**BRIEF:** Look through the entries below and report every line that has "panel".

[[ DATA, beginning ]]

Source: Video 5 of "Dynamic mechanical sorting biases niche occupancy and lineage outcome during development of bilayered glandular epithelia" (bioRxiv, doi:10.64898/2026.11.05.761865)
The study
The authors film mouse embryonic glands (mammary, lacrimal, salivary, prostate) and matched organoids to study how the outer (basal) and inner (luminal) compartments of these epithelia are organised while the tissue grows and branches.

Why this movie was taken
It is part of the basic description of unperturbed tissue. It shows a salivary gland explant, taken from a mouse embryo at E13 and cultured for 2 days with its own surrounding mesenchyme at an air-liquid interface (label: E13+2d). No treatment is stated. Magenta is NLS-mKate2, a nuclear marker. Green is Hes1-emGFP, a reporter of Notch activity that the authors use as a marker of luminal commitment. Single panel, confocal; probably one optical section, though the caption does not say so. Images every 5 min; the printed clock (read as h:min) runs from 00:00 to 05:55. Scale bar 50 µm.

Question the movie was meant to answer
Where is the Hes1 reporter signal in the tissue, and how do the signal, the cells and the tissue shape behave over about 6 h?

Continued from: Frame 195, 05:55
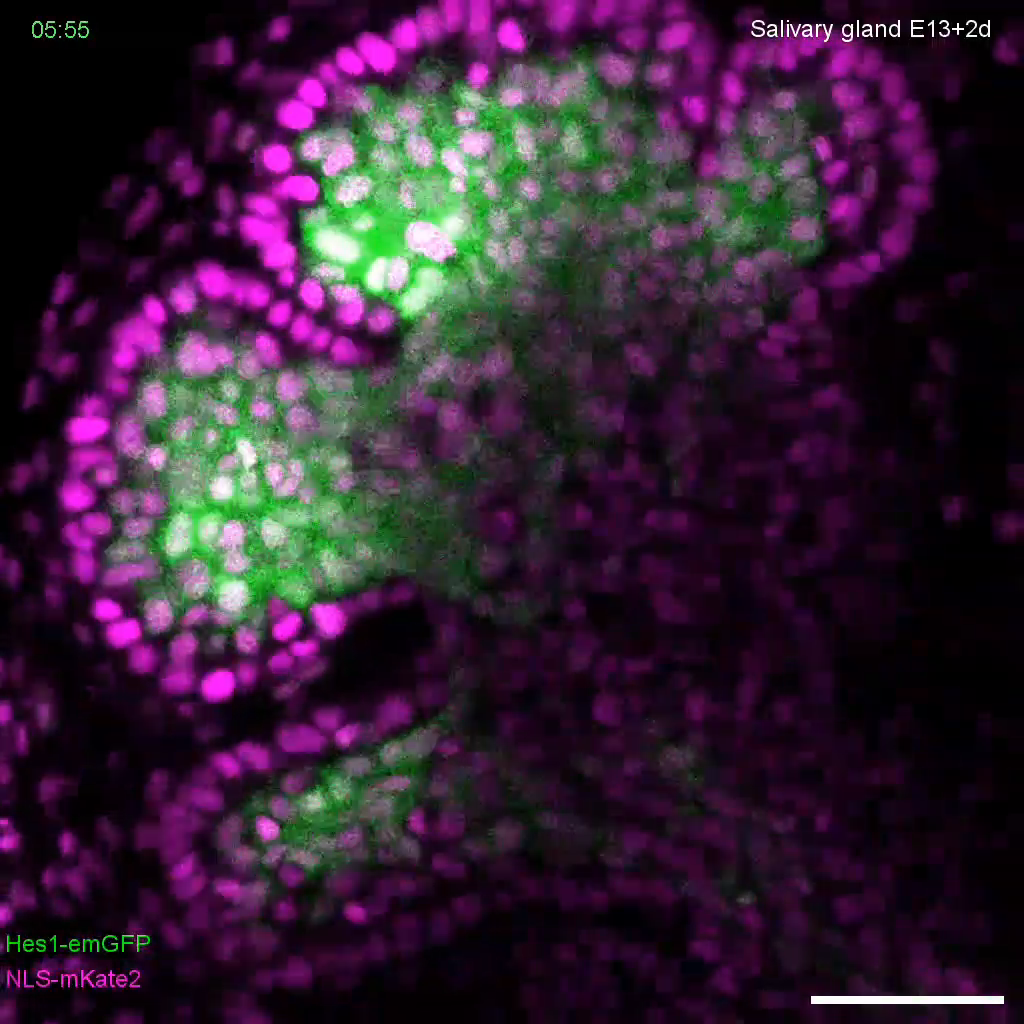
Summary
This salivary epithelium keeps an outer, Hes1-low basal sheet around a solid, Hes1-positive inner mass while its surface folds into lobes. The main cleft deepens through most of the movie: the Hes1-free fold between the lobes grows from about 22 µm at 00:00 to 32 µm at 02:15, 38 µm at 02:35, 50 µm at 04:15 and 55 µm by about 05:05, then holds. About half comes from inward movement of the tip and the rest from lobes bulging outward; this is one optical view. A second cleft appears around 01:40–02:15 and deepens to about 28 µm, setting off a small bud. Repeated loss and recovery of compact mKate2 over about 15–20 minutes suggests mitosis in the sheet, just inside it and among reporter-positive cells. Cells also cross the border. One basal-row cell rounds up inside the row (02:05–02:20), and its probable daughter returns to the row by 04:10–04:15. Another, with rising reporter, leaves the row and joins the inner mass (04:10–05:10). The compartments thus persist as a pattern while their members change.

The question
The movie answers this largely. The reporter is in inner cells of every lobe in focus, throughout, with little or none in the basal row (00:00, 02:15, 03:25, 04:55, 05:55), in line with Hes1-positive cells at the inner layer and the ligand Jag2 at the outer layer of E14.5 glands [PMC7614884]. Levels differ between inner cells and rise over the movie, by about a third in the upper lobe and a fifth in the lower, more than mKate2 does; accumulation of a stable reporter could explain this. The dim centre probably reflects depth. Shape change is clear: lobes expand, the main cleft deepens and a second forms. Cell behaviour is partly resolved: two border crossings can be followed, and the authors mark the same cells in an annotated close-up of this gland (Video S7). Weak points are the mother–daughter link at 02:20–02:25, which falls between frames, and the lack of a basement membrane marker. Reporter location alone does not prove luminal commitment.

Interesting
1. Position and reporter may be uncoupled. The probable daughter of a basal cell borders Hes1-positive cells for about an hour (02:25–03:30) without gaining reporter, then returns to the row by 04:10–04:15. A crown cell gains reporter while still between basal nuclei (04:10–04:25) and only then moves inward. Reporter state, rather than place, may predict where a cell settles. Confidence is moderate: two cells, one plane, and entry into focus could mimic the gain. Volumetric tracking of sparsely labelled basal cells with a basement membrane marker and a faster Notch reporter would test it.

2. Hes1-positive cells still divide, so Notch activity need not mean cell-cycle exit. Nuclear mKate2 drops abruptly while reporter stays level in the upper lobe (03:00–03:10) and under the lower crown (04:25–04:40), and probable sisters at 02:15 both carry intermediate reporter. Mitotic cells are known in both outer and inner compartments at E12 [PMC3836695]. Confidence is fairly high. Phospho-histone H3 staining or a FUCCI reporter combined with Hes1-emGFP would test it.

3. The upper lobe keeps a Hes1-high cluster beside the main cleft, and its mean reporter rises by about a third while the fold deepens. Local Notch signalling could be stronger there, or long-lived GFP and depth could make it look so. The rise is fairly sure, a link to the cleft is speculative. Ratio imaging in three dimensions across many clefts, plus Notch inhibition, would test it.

[[ DATA, end ]]
[[ DATA, beginning ]]

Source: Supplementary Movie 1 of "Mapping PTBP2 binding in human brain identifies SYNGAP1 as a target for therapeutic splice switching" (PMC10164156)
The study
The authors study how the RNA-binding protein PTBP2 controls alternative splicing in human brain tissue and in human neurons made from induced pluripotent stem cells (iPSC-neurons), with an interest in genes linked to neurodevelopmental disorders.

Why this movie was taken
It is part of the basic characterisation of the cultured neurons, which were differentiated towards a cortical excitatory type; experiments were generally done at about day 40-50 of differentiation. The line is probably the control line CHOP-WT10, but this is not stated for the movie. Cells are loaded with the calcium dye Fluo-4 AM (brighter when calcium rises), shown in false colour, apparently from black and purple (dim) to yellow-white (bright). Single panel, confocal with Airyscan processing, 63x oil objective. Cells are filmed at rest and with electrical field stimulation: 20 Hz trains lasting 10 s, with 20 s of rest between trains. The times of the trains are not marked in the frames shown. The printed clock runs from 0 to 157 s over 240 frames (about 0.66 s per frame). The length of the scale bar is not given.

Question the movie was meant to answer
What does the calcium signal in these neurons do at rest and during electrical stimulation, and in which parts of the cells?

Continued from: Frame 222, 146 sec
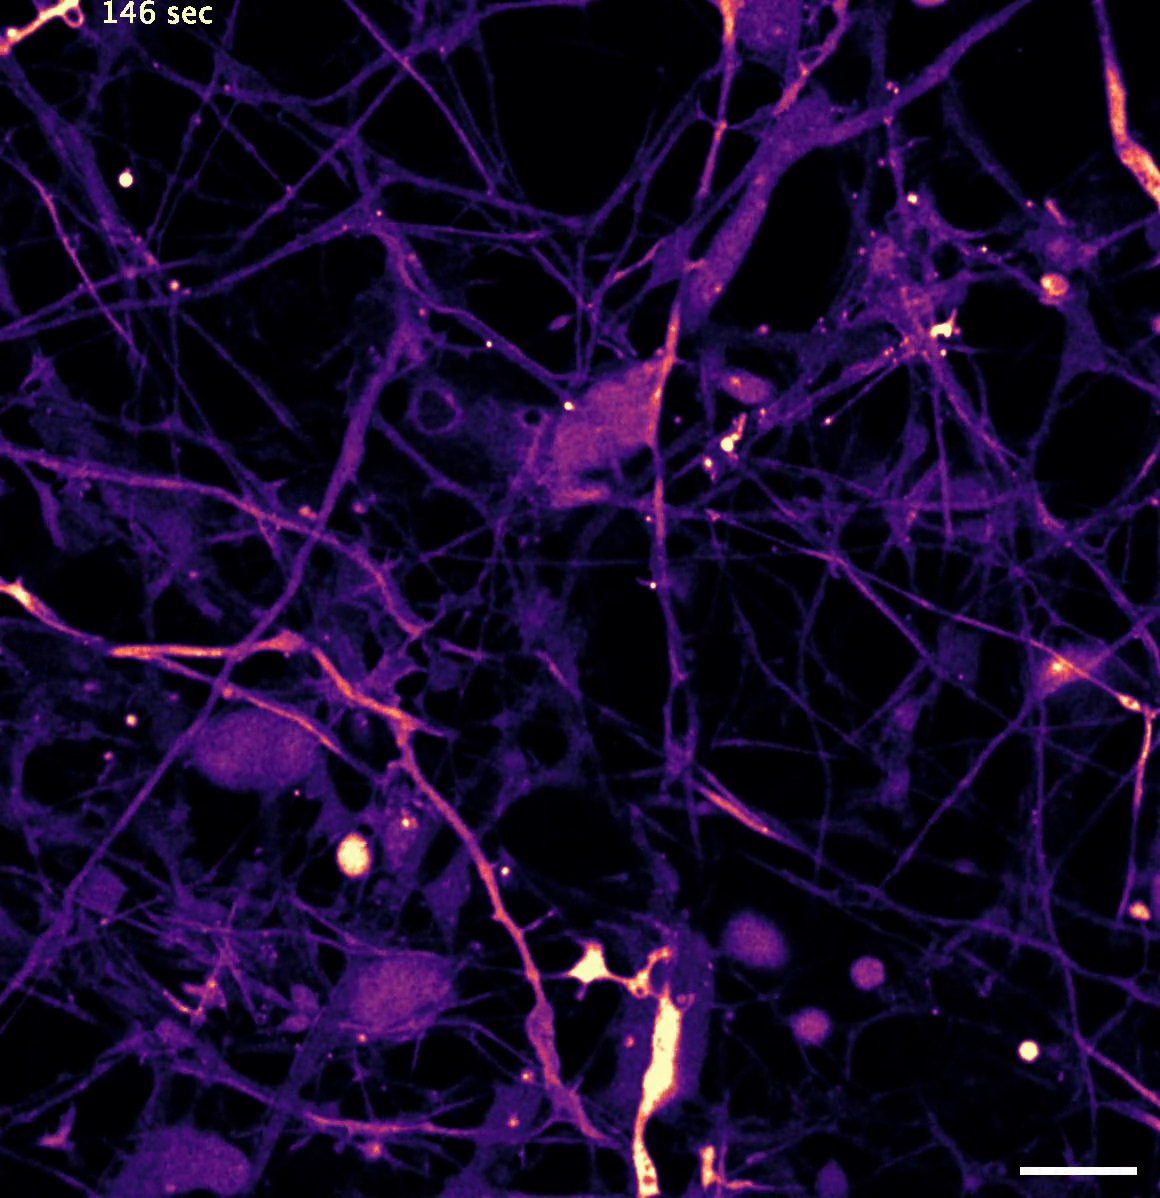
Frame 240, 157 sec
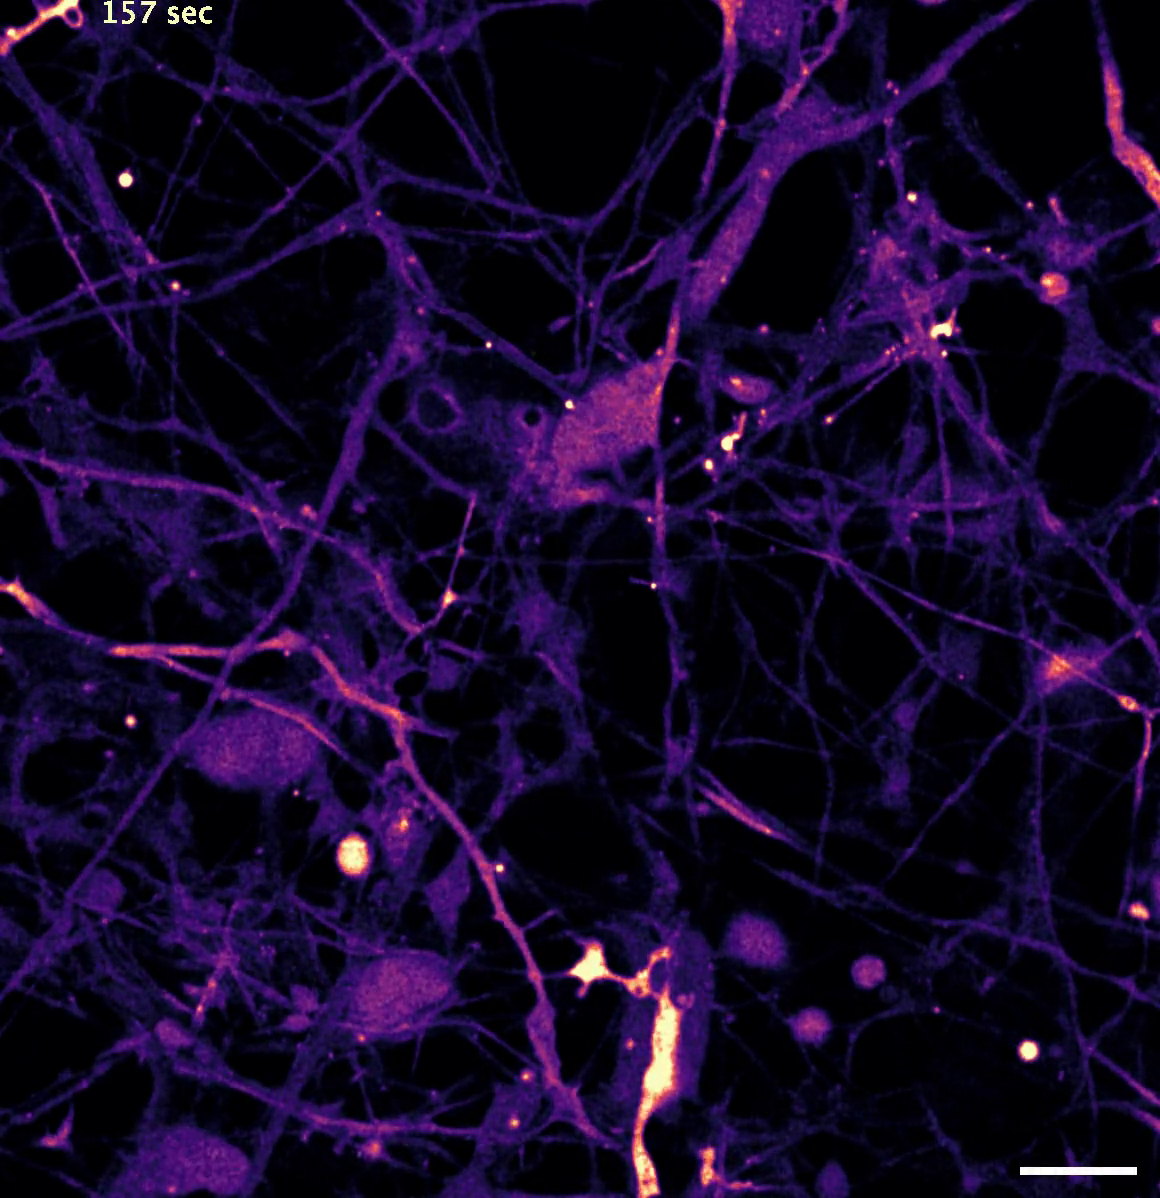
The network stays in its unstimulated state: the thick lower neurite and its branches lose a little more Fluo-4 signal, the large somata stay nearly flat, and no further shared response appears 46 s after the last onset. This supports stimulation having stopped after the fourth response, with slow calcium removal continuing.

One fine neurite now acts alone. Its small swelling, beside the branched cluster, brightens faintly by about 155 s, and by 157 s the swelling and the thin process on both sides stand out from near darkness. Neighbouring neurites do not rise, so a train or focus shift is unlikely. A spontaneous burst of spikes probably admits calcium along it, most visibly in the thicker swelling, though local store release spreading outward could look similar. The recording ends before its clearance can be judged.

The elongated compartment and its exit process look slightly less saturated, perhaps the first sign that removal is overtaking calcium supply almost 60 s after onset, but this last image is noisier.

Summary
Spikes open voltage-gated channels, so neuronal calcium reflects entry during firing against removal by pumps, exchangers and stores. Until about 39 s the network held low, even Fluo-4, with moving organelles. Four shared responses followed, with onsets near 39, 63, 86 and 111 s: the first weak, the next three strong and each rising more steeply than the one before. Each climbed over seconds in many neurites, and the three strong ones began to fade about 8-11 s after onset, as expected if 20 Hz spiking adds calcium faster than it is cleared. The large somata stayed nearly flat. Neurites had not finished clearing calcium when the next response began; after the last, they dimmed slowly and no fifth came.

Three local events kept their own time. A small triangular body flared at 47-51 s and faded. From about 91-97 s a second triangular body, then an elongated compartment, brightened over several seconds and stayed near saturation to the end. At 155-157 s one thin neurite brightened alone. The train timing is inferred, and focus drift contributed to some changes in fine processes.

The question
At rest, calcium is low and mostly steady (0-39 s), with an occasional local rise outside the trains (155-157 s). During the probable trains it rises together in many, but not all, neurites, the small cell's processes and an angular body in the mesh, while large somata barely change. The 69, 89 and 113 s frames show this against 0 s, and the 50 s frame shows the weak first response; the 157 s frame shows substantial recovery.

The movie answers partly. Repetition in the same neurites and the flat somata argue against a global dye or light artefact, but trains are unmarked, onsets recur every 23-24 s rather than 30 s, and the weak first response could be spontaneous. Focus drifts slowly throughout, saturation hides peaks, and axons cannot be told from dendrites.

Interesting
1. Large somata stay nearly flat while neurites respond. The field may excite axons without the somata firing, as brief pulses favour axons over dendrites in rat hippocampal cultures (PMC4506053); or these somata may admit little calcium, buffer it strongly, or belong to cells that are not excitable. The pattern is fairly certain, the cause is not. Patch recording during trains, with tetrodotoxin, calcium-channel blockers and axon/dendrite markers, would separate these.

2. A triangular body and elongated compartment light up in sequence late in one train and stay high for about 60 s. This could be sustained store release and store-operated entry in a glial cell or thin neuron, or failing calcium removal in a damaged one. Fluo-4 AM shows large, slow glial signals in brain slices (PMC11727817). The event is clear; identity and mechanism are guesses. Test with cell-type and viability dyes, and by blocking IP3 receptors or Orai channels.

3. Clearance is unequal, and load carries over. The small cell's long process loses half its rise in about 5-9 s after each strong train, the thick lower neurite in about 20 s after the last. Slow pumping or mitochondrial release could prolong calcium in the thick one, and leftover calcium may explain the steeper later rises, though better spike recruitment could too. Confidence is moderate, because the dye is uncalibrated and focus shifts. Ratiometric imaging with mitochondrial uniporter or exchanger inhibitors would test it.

[[ DATA, end ]]

**PROBLEM SOLUTION:**
It is part of the basic description of unperturbed tissue. It shows a salivary gland explant, taken from a mouse embryo at E13 and cultured for 2 days with its own surrounding mesenchyme at an air-liquid interface (label: E13+2d). No treatment is stated. Magenta is NLS-mKate2, a nuclear marker. Green is Hes1-emGFP, a reporter of Notch activity that the authors use as a marker of luminal commitment. Single panel, confocal; probably one optical section, though the caption does not say so. Images every 5 min; the printed clock (read as h:min) runs from 00:00 to 05:55. Scale bar 50 µm.
It is part of the basic characterisation of the cultured neurons, which were differentiated towards a cortical excitatory type; experiments were generally done at about day 40-50 of differentiation. The line is probably the control line CHOP-WT10, but this is not stated for the movie. Cells are loaded with the calcium dye Fluo-4 AM (brighter when calcium rises), shown in false colour, apparently from black and purple (dim) to yellow-white (bright). Single panel, confocal with Airyscan processing, 63x oil objective. Cells are filmed at rest and with electrical field stimulation: 20 Hz trains lasting 10 s, with 20 s of rest between trains. The times of the trains are not marked in the frames shown. The printed clock runs from 0 to 157 s over 240 frames (about 0.66 s per frame). The length of the scale bar is not given.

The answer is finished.